I have recently discovered a potential biomarker and would like to validate its prognostic value in the TCGA dataset on late-stage melanama. I realized that one can make survival curves from the days_to_last_followup and days_to_death tabs, but the problem with that is that those survival data do not fully correlate with the related sequencing data. For instance, for a stage I melanoma patient it can be that the submitted_tumor_site is "Regional Lymp Node", which is incompatible with stage I. In other words, the staging was at the time of the original (earliest) diagnosis, and the submitted sample was from a relapsing tumor at a later date (and most likely higher stage). If I were to apply my biomarker to this set, in my opinion the above-mentioned sample would be mis-staged since the sequenced tumor has stage III/IV characteristics, while being staged as stage I.
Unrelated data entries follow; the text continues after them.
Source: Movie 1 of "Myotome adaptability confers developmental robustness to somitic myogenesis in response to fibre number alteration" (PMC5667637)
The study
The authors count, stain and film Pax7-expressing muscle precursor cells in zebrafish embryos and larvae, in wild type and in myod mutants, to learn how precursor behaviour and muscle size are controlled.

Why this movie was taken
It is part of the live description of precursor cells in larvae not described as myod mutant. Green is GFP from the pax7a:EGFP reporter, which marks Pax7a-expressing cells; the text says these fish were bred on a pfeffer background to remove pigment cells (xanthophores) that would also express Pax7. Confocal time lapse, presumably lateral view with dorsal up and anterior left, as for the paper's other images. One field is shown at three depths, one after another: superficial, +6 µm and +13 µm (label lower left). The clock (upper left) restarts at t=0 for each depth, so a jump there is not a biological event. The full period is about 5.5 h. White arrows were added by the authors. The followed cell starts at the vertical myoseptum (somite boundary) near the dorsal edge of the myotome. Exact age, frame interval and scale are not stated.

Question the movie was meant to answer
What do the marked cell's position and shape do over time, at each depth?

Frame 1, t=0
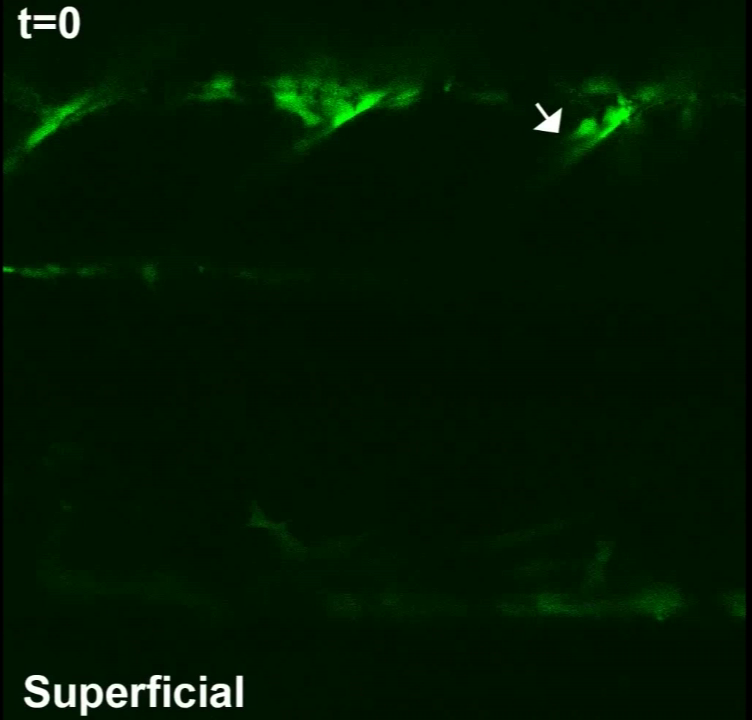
The system is the reserve of muscle precursors in a larval somite. Each myotome is a block of contractile fibres that run from one vertical myoseptum, the collagen-rich somite boundary, to the next. Fibres cannot divide, so growth depends on mononucleate Pax7-expressing cells. From other work, these derive largely from the dermomyotome-like layer on the somite surface; they can divide, enter the myotome, switch on myogenic factors such as Myod and Myogenin, and then fuse with fibres or build new ones. GFP reports pax7a promoter activity but is stable, so a cell may stay labelled after pax7a declines. Filming three depths tests whether a precursor stays at the boundary or leaves it, and whether it moves inward among the fibres.

At the start, precursors in the superficial plane are concentrated at the dorsal edge of the myotome, where brightly labelled cells lie stretched along the oblique myosepta, while the broad fibre territory between boundaries is almost empty of GFP. The arrowed cell has a compact, rounded body against the anterior side of one such boundary, beside elongated neighbours, with no clear process reaching into the myotome. Fainter cells line the ventral edge, and a thin labelled row probably marks the horizontal myoseptum. One frame cannot show whether the marked cell is resting, about to divide or starting to migrate.

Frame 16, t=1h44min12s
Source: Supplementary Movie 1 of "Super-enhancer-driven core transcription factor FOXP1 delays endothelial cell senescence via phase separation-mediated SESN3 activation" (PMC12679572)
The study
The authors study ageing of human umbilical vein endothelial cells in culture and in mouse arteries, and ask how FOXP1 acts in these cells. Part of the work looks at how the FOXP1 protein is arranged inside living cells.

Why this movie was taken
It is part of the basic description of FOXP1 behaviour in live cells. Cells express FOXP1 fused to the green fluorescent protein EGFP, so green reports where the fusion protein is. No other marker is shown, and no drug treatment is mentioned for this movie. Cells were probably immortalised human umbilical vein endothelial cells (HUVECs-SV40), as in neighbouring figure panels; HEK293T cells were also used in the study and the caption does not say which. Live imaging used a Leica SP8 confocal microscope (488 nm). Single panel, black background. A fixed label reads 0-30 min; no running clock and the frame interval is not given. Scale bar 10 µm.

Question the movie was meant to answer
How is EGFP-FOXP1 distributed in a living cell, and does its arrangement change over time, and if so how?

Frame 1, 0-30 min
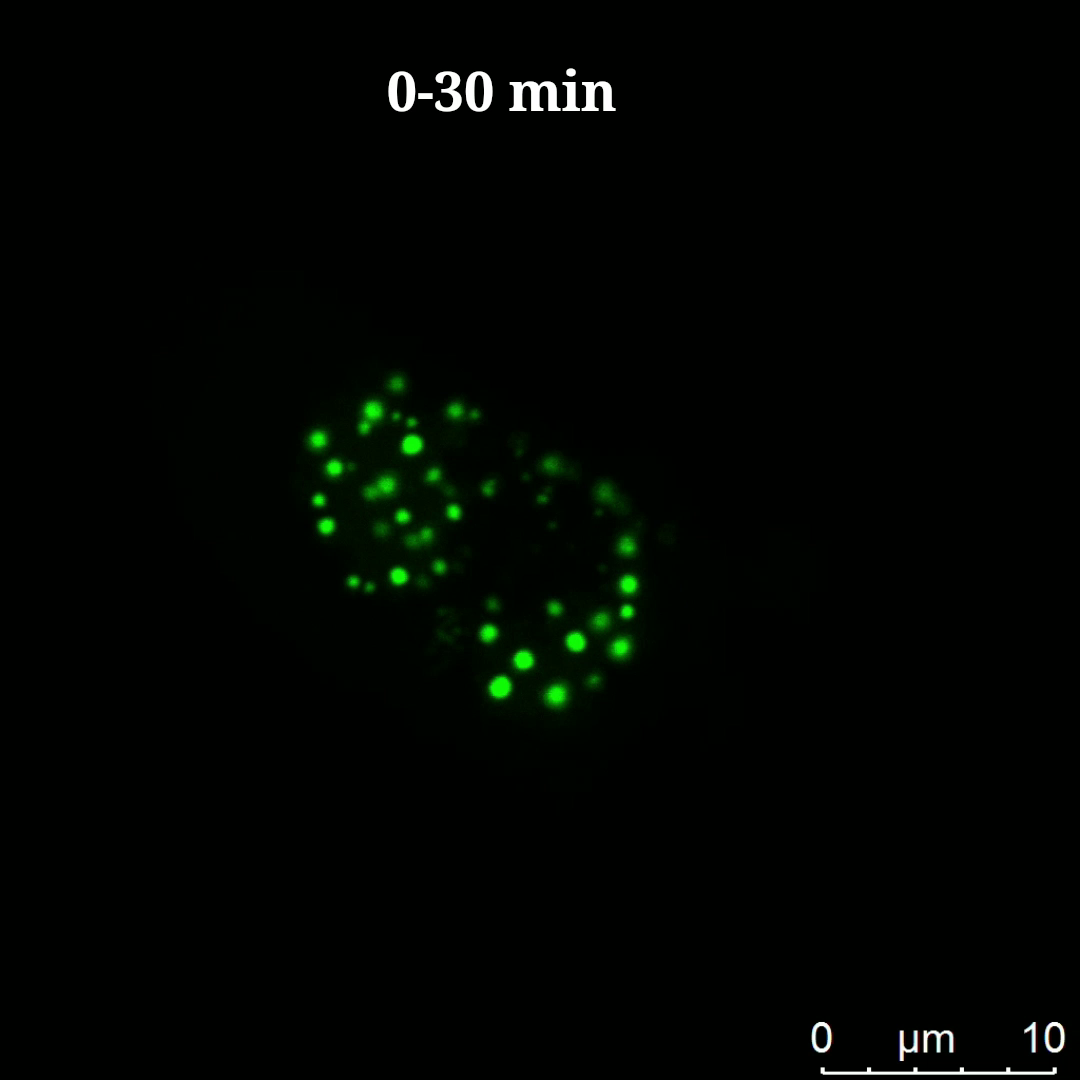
FOXP1 is a forkhead transcription factor that normally works in the nucleus, where it binds DNA through its forkhead domain, pairs with itself or related FOXP proteins through a leucine zipper, and often represses its target genes. Its long, glutamine-rich N-terminal part is predicted to be largely disordered, and in other transcription factors such regions make many weak contacts that can gather the protein into condensates. This cell makes EGFP-FOXP1, and the movie tests whether the protein's arrangement is fixed or changes over half an hour.

At the start, most of the detectable fusion protein is already concentrated in several dozen separate bodies, with very little signal between them. The bodies range from barely resolved specks to nearly 1 µm across, and the brightest are strikingly round, as expected if surface tension shapes a liquid-like droplet. Dimmer, blurred ones probably lie outside the focal plane. Together they fill a region about 16 µm long, probably one nucleus, although no DNA marker confirms this and two lobes or adjacent nuclei are possible. The signal-poor area between the two groups could be a nucleolus.

Roundness alone cannot exclude solid aggregates, especially if the fusion is overexpressed. Bodies that touch, merge and become round again would favour liquid behaviour.

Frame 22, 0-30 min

An alternative approach would be to select samples based on the site of the submitted biopsy (for instance including only tumors that have spread into the regional lymph node), taking into account the fact that the biopsy was taken a number of days after the earliest diagnosis (the days_to_submitted_specimen_dx would provide me with that number). The problem with this is that (again) the staging should be taken into account, as staging obviously is a major determinant of outcome. Therefore, my question is whether the stage at the time the submitted biopsy was taken is available, and if so where I can find that (I have checked https://tcga-data.nci.nih.gov/docs/dictionary/ but did not find it there). If not, could anyone suggest to me what would be a fair alternative for coupling sequencing data to survival?
ps Sorry for being verbose but I found that survival and staging-related questions about the TCGA database are underrepresented and other Biostarrers might benefit from a slightly longer version of this post.